Records from a data source:
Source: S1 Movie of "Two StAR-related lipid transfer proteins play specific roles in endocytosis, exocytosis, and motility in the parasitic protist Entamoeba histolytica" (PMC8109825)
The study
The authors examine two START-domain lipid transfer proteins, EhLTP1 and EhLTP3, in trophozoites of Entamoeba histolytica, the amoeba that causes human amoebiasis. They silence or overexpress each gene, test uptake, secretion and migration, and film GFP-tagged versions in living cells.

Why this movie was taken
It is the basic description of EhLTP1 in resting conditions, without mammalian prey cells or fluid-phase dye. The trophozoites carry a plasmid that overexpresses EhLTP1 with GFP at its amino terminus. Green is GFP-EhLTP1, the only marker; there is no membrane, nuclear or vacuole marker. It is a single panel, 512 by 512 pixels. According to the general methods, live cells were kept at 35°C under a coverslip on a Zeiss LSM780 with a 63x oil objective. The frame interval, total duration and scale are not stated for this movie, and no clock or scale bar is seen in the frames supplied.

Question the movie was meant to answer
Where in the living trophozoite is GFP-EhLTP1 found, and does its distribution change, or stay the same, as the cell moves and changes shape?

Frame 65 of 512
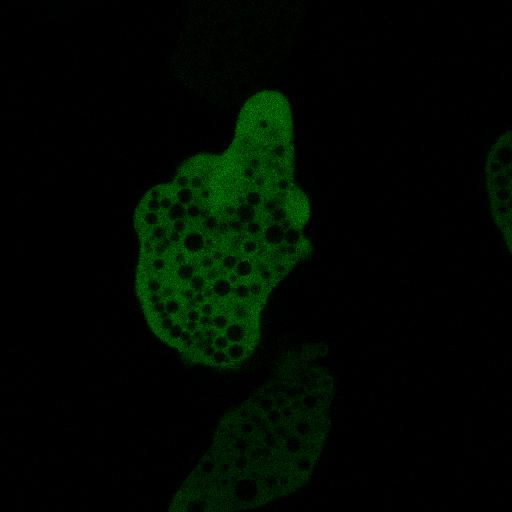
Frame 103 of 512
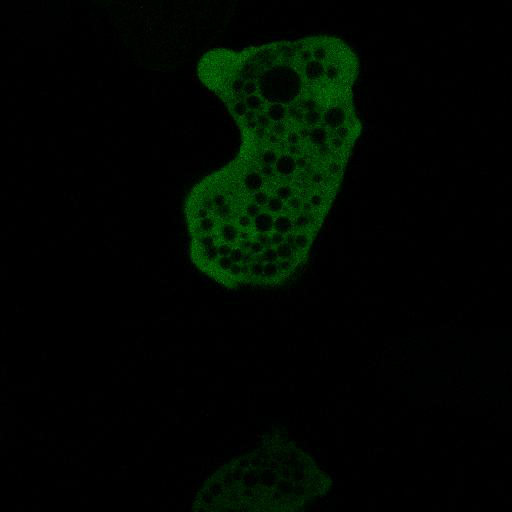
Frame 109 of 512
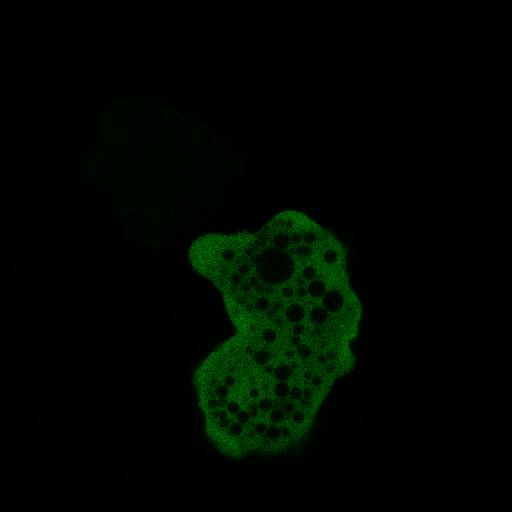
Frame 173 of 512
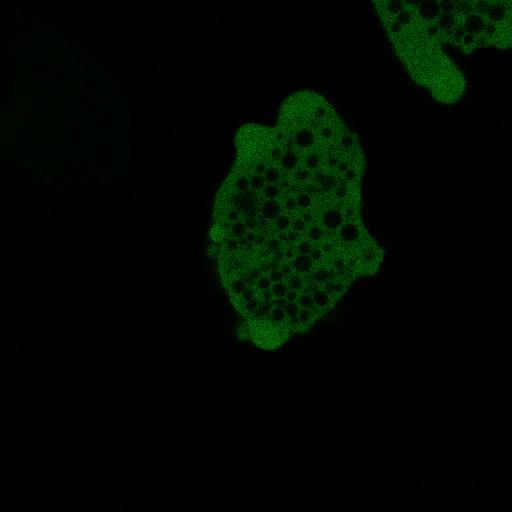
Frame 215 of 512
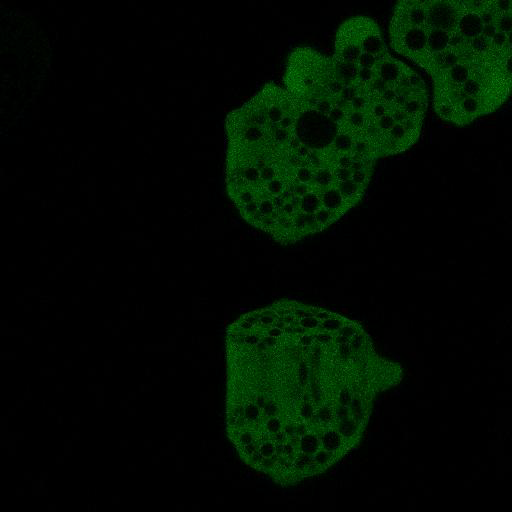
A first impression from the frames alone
Concave notches repeatedly become clear, bright patches: curvature may select bleb sites. Seen: the cleft between two lobes at 59 is replaced at 65 by a bright vacuole-free patch. Similar patches appear at notches at 277 and 394 and as a broad strip between front lobes at 477. Known: in Dictyostelium, blebs have been found to form preferentially at concave membrane regions, where membrane tension helps pull membrane off the cortex. Inference: the same geometry could explain why new outlets open beside stalled protrusions, without requiring a biochemically weak base. It would also erase clefts and merge rival lobes. This is a different cause from the weak cortex I proposed.

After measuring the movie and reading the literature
One amoeba pushes out lobes from dents
In one moving amoeba, 59 of 79 sudden clear bulges began where the outline dips inward, which is more than chance, and in a few cases a bulge filled the gap between two lobes within one frame.

Cause cannot be tested here: there is no actin or membrane label and no change of tension. Replication was tested and is weak. What follows is about one tracked trophozoite.

The first reader was right about the notches. Frame-by-frame, four of four named examples are real: a deep cleft at 60 becomes bright, vacuole-free cytoplasm at 61, and the same happens at 274-275, 392-393 and 472-473; 198-199 is a fifth. Windows in these gaps rise to 79-133, above the cell's cytosol level of 60-81. None lies at a stage jump or duplicate frame.

The reader's contour test was then run. Of 79 abrupt clear onsets, 59 began on arcs of negative curvature (75%), against 28-29% of random or non-advancing arcs and 40% of nearby arcs. Most dips were mild; only 9 of 79 were strongly concave over the whole base. Onset rate falls from 299 to 8 per 100,000 outline pixels from most concave to moderately convex, then 22. A second run gave a median concavity percentile of 0.066 over 66 onsets.

Several measurements go the other way. One of four segments tested shows no significant bias. The movie played backwards has no overall bias, but only nine events, two of them in the most concave bin. With GFP-EhLTP3 the bias is weak, and its reversed control puts 7 of 22 events in that bin. With GFP alone it is not significant against nearby outline (14 onsets). Some geometric inflation is therefore likely.

The bulges look like blebs, with filling in one frame and organelles entering later, but this is inference. Curvature keeps an effect after allowing for recent growth, front position and radius. Front concavities are about 2.3 times as productive as rear ones, the rear resting on three concave onsets, and notches in S4 and S9 stay open for many frames. Curvature is not sufficient. Membrane tension, a weak cortex beside a lobe and actin-based splitting all remain.

Brightness does not require EhLTP1 recruitment: the brightest region to cytosol is 1.56 here and 1.55 in GFP alone, though new areas were slightly brighter here, 1.22 against 1.06-1.15.

The paper counts pseudopods (S7 Fig) but, in passages found, not where they open. The nearest result, in Dictyostelium, already has concave sites, pseudopod flanks and a front-directing factor (PMC5532237); pressure-driven blebbing in E. histolytica is also known (PMC5569094). What remains new is a bias measured in one Entamoeba cell.

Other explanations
1. Weak cortex at the neck beside a lobe, concavity only a marker; about 0.35 as main cause. For: front excess; PMC5532237 needed an extra front-directing factor and proposes talin. Against: the curvature effect remains after adjusting for recent growth, but that is a poor proxy for cortex. Untested.
2. Actin-driven pseudopod splitting at the flank; about 0.2. For: ordered splitting and concave lobe-body junctions in Dictyostelium (PMC2668753). Against: one-frame, vacuole-free filling. No actin marker.
3. Measurement geometry: any filling-in smooths concavities; about 0.15 as main cause. For: reversed movies also put 2 of 9 (main), 2 of 6 (S9) and 7 of 22 (S4) events in the most concave bin. Against: reversed main has no overall percentile shift, and the local comparison holds in the main movie.
4. Lobes swinging together; below 0.1 for the named examples. Against: at 472-473 and 198-199 the lobes keep place and new clear cytoplasm fills the gap. The S9 cleft narrows gradually without a bright patch.
5. Out-of-plane cytoplasm entering the optical section; about 0.1, no z data.
6. EhLTP1 recruitment makes patches bright; not needed. Brightest region to cytosol is 1.56 here, 1.55 in GFP alone. Against that: new areas relative to cell body were 1.22 here and 1.06-1.15 in S9, and the EhLTP3 cell had 1.98; one cell each, different settings, so a small enrichment is not excluded.
(Rivals overlap, so the figures do not sum to one.)

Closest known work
Nearest: PMC5532237 (opened, passages). Dictyostelium blebs form preferentially from concave regions, on either side of pseudopods; concave uropod flanks do not bleb; geometry alone fails in elongated cells. Same: concave bias, flank position, front excess. Differs: species, chemotaxis under agarose, actin marker.
PMC5569094 BioFlow (opened, passages): E. histolytica moves by pressure-driven blebs with influx of material; the passages read do not relate bleb site to curvature.
PMC11302856 (opened, passages): blebs and pseudopodia on uncoated glass with pressure gradients; cites pseudorandom blebbing (Maugis 2010, not opened).
PMC2668753 (opened, passages): ordered pseudopod splitting in Dictyostelium, concave lobe-body junctions.
PMC5986921 (opened, no match for bleb, hydrostatic, concave or curvature).
PMC6375592, PMC9037949: abstract openings only.
What is left as new: the concave bias measured in one E. histolytica cell, and clefts between lobes filled within a frame.

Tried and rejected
Longer clearing of notch patches than of other bulges: no difference (28 concave v 18 others, p 0.32-0.80). EhLTP1-specific brightness: not needed, not fully excluded. Lobes folding together: rejected by eye at 472-473 and 198-199. First segmentation lost edge vacuoles and jumped cells; replaced in a check. A check gave no output; rerun as 33-34. S9 at 1-frame steps was too sparse (4 onsets). Reversed-movie control is too small (9 events) to settle the geometric rival.

▸ GOAL OF THE EXERCISE: Return exactly the lines that appear in the data above between the line containing "Frame 65 of 512" and the line containing "Frame 215 of 512", both of which are included, and leave the pictures out.

▸ WRITTEN SOLUTION:
Frame 65 of 512
Frame 103 of 512
Frame 109 of 512
Frame 173 of 512
Frame 215 of 512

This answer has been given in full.